EXERCISE DATA:

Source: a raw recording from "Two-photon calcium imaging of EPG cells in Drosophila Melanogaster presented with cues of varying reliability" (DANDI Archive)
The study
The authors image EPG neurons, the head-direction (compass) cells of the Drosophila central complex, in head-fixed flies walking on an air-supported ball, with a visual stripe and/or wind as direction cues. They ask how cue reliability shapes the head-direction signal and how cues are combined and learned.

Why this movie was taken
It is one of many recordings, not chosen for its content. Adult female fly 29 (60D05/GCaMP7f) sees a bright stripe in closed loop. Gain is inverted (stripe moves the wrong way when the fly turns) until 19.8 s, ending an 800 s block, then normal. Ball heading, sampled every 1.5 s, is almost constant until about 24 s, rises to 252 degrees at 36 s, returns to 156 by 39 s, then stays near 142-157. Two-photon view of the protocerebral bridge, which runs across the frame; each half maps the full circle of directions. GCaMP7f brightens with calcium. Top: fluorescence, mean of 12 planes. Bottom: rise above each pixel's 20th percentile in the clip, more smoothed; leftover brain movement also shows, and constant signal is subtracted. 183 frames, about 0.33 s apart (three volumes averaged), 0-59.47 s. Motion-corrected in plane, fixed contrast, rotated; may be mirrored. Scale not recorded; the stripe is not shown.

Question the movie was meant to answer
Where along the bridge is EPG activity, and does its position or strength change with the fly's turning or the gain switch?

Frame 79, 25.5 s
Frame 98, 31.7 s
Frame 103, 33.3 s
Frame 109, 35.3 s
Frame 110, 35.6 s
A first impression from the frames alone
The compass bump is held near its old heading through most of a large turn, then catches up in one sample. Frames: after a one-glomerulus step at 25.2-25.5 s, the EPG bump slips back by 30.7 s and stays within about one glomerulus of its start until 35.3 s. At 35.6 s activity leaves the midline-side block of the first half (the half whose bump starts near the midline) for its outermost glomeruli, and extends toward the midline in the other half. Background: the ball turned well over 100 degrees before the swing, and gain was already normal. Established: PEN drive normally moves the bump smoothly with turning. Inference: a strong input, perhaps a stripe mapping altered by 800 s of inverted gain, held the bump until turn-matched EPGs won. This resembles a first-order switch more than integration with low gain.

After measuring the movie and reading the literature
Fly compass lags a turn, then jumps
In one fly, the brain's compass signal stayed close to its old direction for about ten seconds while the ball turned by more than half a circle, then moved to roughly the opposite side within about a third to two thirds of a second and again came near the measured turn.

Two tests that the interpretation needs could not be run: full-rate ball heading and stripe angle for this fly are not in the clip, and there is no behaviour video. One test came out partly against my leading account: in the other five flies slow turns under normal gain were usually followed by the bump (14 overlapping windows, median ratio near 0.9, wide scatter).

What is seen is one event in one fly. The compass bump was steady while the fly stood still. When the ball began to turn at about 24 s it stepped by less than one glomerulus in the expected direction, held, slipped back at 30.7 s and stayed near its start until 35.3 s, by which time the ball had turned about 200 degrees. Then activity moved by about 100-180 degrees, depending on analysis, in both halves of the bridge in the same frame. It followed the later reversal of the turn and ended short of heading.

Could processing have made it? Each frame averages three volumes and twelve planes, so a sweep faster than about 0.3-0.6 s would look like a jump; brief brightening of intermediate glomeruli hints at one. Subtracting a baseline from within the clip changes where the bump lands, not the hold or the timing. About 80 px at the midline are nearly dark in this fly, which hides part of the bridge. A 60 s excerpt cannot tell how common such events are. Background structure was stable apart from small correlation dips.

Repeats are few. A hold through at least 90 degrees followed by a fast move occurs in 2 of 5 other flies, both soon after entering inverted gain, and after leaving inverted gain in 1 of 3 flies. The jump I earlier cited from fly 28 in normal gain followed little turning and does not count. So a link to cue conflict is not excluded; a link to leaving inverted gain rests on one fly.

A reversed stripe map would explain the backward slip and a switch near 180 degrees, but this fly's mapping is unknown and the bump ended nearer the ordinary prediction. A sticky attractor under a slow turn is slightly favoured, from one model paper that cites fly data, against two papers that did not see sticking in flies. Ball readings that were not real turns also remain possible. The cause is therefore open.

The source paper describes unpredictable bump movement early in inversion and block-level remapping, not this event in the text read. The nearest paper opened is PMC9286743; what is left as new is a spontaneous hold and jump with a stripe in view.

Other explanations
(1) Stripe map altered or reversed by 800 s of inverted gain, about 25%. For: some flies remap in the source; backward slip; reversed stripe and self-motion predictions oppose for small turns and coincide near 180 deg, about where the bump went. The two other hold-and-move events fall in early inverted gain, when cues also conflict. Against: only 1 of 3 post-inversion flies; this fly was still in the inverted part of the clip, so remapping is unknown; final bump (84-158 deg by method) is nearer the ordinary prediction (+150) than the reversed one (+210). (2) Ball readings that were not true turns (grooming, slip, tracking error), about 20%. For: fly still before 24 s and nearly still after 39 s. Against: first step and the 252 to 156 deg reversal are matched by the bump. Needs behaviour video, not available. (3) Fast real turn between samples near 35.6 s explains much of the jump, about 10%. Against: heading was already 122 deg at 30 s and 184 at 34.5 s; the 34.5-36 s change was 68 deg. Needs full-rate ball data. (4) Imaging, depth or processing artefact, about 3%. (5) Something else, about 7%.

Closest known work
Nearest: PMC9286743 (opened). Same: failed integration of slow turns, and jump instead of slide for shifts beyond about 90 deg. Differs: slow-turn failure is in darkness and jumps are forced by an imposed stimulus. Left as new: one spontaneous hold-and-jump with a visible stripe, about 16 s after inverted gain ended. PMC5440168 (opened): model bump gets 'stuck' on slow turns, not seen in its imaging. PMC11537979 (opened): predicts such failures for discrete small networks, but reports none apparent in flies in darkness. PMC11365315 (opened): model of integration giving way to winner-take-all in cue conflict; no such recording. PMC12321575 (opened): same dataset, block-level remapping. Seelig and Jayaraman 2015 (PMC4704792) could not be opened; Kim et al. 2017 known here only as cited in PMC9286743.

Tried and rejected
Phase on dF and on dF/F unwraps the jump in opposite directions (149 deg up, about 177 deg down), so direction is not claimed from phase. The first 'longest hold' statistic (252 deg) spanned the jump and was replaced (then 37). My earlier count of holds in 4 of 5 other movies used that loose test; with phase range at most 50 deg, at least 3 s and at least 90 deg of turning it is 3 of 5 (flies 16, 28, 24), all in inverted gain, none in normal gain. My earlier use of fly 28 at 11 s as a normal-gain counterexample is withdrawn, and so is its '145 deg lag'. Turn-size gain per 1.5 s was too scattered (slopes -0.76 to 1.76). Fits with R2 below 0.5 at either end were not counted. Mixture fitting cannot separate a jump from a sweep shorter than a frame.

TRY IT: Copy out each entry precisely. Leave nothing out.

SOLUTION FOR THIS PROBLEM:
Source: a raw recording from "Two-photon calcium imaging of EPG cells in Drosophila Melanogaster presented with cues of varying reliability" (DANDI Archive)
The study
The authors image EPG neurons, the head-direction (compass) cells of the Drosophila central complex, in head-fixed flies walking on an air-supported ball, with a visual stripe and/or wind as direction cues. They ask how cue reliability shapes the head-direction signal and how cues are combined and learned.

Why this movie was taken
It is one of many recordings, not chosen for its content. Adult female fly 29 (60D05/GCaMP7f) sees a bright stripe in closed loop. Gain is inverted (stripe moves the wrong way when the fly turns) until 19.8 s, ending an 800 s block, then normal. Ball heading, sampled every 1.5 s, is almost constant until about 24 s, rises to 252 degrees at 36 s, returns to 156 by 39 s, then stays near 142-157. Two-photon view of the protocerebral bridge, which runs across the frame; each half maps the full circle of directions. GCaMP7f brightens with calcium. Top: fluorescence, mean of 12 planes. Bottom: rise above each pixel's 20th percentile in the clip, more smoothed; leftover brain movement also shows, and constant signal is subtracted. 183 frames, about 0.33 s apart (three volumes averaged), 0-59.47 s. Motion-corrected in plane, fixed contrast, rotated; may be mirrored. Scale not recorded; the stripe is not shown.

Question the movie was meant to answer
Where along the bridge is EPG activity, and does its position or strength change with the fly's turning or the gain switch?

Frame 79, 25.5 s
Frame 98, 31.7 s
Frame 103, 33.3 s
Frame 109, 35.3 s
Frame 110, 35.6 s
A first impression from the frames alone
The compass bump is held near its old heading through most of a large turn, then catches up in one sample. Frames: after a one-glomerulus step at 25.2-25.5 s, the EPG bump slips back by 30.7 s and stays within about one glomerulus of its start until 35.3 s. At 35.6 s activity leaves the midline-side block of the first half (the half whose bump starts near the midline) for its outermost glomeruli, and extends toward the midline in the other half. Background: the ball turned well over 100 degrees before the swing, and gain was already normal. Established: PEN drive normally moves the bump smoothly with turning. Inference: a strong input, perhaps a stripe mapping altered by 800 s of inverted gain, held the bump until turn-matched EPGs won. This resembles a first-order switch more than integration with low gain.

After measuring the movie and reading the literature
Fly compass lags a turn, then jumps
In one fly, the brain's compass signal stayed close to its old direction for about ten seconds while the ball turned by more than half a circle, then moved to roughly the opposite side within about a third to two thirds of a second and again came near the measured turn.

Two tests that the interpretation needs could not be run: full-rate ball heading and stripe angle for this fly are not in the clip, and there is no behaviour video. One test came out partly against my leading account: in the other five flies slow turns under normal gain were usually followed by the bump (14 overlapping windows, median ratio near 0.9, wide scatter).

What is seen is one event in one fly. The compass bump was steady while the fly stood still. When the ball began to turn at about 24 s it stepped by less than one glomerulus in the expected direction, held, slipped back at 30.7 s and stayed near its start until 35.3 s, by which time the ball had turned about 200 degrees. Then activity moved by about 100-180 degrees, depending on analysis, in both halves of the bridge in the same frame. It followed the later reversal of the turn and ended short of heading.

Could processing have made it? Each frame averages three volumes and twelve planes, so a sweep faster than about 0.3-0.6 s would look like a jump; brief brightening of intermediate glomeruli hints at one. Subtracting a baseline from within the clip changes where the bump lands, not the hold or the timing. About 80 px at the midline are nearly dark in this fly, which hides part of the bridge. A 60 s excerpt cannot tell how common such events are. Background structure was stable apart from small correlation dips.

Repeats are few. A hold through at least 90 degrees followed by a fast move occurs in 2 of 5 other flies, both soon after entering inverted gain, and after leaving inverted gain in 1 of 3 flies. The jump I earlier cited from fly 28 in normal gain followed little turning and does not count. So a link to cue conflict is not excluded; a link to leaving inverted gain rests on one fly.

A reversed stripe map would explain the backward slip and a switch near 180 degrees, but this fly's mapping is unknown and the bump ended nearer the ordinary prediction. A sticky attractor under a slow turn is slightly favoured, from one model paper that cites fly data, against two papers that did not see sticking in flies. Ball readings that were not real turns also remain possible. The cause is therefore open.

The source paper describes unpredictable bump movement early in inversion and block-level remapping, not this event in the text read. The nearest paper opened is PMC9286743; what is left as new is a spontaneous hold and jump with a stripe in view.

Other explanations
(1) Stripe map altered or reversed by 800 s of inverted gain, about 25%. For: some flies remap in the source; backward slip; reversed stripe and self-motion predictions oppose for small turns and coincide near 180 deg, about where the bump went. The two other hold-and-move events fall in early inverted gain, when cues also conflict. Against: only 1 of 3 post-inversion flies; this fly was still in the inverted part of the clip, so remapping is unknown; final bump (84-158 deg by method) is nearer the ordinary prediction (+150) than the reversed one (+210). (2) Ball readings that were not true turns (grooming, slip, tracking error), about 20%. For: fly still before 24 s and nearly still after 39 s. Against: first step and the 252 to 156 deg reversal are matched by the bump. Needs behaviour video, not available. (3) Fast real turn between samples near 35.6 s explains much of the jump, about 10%. Against: heading was already 122 deg at 30 s and 184 at 34.5 s; the 34.5-36 s change was 68 deg. Needs full-rate ball data. (4) Imaging, depth or processing artefact, about 3%. (5) Something else, about 7%.

Closest known work
Nearest: PMC9286743 (opened). Same: failed integration of slow turns, and jump instead of slide for shifts beyond about 90 deg. Differs: slow-turn failure is in darkness and jumps are forced by an imposed stimulus. Left as new: one spontaneous hold-and-jump with a visible stripe, about 16 s after inverted gain ended. PMC5440168 (opened): model bump gets 'stuck' on slow turns, not seen in its imaging. PMC11537979 (opened): predicts such failures for discrete small networks, but reports none apparent in flies in darkness. PMC11365315 (opened): model of integration giving way to winner-take-all in cue conflict; no such recording. PMC12321575 (opened): same dataset, block-level remapping. Seelig and Jayaraman 2015 (PMC4704792) could not be opened; Kim et al. 2017 known here only as cited in PMC9286743.

Tried and rejected
Phase on dF and on dF/F unwraps the jump in opposite directions (149 deg up, about 177 deg down), so direction is not claimed from phase. The first 'longest hold' statistic (252 deg) spanned the jump and was replaced (then 37). My earlier count of holds in 4 of 5 other movies used that loose test; with phase range at most 50 deg, at least 3 s and at least 90 deg of turning it is 3 of 5 (flies 16, 28, 24), all in inverted gain, none in normal gain. My earlier use of fly 28 at 11 s as a normal-gain counterexample is withdrawn, and so is its '145 deg lag'. Turn-size gain per 1.5 s was too scattered (slopes -0.76 to 1.76). Fits with R2 below 0.5 at either end were not counted. Mixture fitting cannot separate a jump from a sweep shorter than a frame.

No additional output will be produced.